▸ **WHAT THE TASK ASKS**
Only some lines are wanted. Transcribe, exactly, the lines below from the line with "The authors film" up to and including the line with "Why this movie was taken".

▸ **Data records**
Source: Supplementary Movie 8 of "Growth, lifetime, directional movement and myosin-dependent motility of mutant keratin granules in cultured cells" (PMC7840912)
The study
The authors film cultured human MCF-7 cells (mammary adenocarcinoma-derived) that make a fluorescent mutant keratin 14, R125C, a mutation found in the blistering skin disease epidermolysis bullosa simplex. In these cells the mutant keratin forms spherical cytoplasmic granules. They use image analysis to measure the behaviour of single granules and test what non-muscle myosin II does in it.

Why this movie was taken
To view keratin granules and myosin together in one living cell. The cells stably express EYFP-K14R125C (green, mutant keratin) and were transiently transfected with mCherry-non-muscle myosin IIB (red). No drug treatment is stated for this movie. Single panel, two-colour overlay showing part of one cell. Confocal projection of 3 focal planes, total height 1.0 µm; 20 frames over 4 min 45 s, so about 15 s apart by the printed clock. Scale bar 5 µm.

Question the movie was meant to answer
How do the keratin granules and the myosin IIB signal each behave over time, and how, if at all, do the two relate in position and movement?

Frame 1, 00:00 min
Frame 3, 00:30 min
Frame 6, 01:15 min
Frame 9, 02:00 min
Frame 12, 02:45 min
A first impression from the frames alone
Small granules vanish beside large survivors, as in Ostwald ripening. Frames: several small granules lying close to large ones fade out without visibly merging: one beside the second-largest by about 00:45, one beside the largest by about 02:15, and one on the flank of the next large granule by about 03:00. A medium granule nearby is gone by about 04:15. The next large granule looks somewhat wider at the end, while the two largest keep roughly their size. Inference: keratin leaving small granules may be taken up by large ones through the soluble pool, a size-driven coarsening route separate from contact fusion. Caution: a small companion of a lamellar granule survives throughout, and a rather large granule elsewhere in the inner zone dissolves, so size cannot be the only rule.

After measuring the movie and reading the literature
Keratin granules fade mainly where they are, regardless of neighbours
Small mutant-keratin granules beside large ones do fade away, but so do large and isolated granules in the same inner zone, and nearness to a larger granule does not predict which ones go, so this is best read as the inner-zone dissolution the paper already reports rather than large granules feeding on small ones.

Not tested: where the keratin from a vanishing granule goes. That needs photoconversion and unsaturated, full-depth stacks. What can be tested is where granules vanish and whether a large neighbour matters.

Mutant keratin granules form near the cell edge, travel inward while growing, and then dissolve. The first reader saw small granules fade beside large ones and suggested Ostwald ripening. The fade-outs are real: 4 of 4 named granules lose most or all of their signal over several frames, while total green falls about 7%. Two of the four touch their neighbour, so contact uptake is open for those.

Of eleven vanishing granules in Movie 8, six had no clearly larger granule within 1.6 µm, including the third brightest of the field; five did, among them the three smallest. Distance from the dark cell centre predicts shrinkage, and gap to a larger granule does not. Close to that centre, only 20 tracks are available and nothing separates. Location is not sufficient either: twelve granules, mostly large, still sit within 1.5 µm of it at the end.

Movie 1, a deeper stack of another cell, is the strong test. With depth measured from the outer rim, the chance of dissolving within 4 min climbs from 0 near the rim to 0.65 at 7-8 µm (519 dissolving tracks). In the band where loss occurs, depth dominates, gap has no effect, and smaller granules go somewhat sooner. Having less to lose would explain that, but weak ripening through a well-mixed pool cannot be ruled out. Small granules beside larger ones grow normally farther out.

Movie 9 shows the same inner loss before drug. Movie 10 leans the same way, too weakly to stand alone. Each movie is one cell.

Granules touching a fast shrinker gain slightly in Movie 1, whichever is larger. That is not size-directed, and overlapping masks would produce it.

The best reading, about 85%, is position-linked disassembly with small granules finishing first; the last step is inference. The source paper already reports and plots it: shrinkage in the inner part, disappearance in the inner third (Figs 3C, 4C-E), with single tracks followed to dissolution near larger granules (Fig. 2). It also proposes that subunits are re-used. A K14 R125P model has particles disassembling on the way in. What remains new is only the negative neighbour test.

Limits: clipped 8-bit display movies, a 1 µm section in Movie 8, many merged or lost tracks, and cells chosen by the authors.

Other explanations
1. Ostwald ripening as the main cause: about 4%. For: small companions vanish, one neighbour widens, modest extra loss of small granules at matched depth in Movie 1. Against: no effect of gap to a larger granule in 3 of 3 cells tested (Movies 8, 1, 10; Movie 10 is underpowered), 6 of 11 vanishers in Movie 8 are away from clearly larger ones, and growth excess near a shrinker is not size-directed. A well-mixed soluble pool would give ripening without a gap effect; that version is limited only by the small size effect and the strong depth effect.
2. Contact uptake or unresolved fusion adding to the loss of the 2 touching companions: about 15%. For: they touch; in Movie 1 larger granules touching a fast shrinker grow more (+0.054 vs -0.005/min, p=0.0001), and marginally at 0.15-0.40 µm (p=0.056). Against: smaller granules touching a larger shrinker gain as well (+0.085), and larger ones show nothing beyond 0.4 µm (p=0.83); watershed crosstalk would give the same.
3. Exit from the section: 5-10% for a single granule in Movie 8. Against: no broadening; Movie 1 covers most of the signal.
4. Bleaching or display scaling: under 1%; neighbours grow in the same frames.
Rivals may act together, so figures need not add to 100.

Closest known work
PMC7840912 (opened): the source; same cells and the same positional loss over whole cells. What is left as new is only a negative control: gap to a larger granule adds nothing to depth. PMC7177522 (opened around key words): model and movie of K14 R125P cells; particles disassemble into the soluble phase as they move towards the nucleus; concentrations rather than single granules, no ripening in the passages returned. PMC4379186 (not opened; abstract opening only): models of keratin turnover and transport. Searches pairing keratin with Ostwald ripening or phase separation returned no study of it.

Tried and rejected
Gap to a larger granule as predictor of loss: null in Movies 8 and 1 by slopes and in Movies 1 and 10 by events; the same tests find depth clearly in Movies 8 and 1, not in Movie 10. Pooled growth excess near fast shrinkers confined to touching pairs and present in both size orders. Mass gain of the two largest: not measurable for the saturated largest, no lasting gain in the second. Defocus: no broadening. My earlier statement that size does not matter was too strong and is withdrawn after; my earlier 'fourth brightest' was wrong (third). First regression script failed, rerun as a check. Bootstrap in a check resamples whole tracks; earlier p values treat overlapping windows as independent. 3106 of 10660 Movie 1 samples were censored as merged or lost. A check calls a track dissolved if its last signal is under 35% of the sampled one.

▸ **REPLY**
The authors film cultured human MCF-7 cells (mammary adenocarcinoma-derived) that make a fluorescent mutant keratin 14, R125C, a mutation found in the blistering skin disease epidermolysis bullosa simplex. In these cells the mutant keratin forms spherical cytoplasmic granules. They use image analysis to measure the behaviour of single granules and test what non-muscle myosin II does in it.

Why this movie was taken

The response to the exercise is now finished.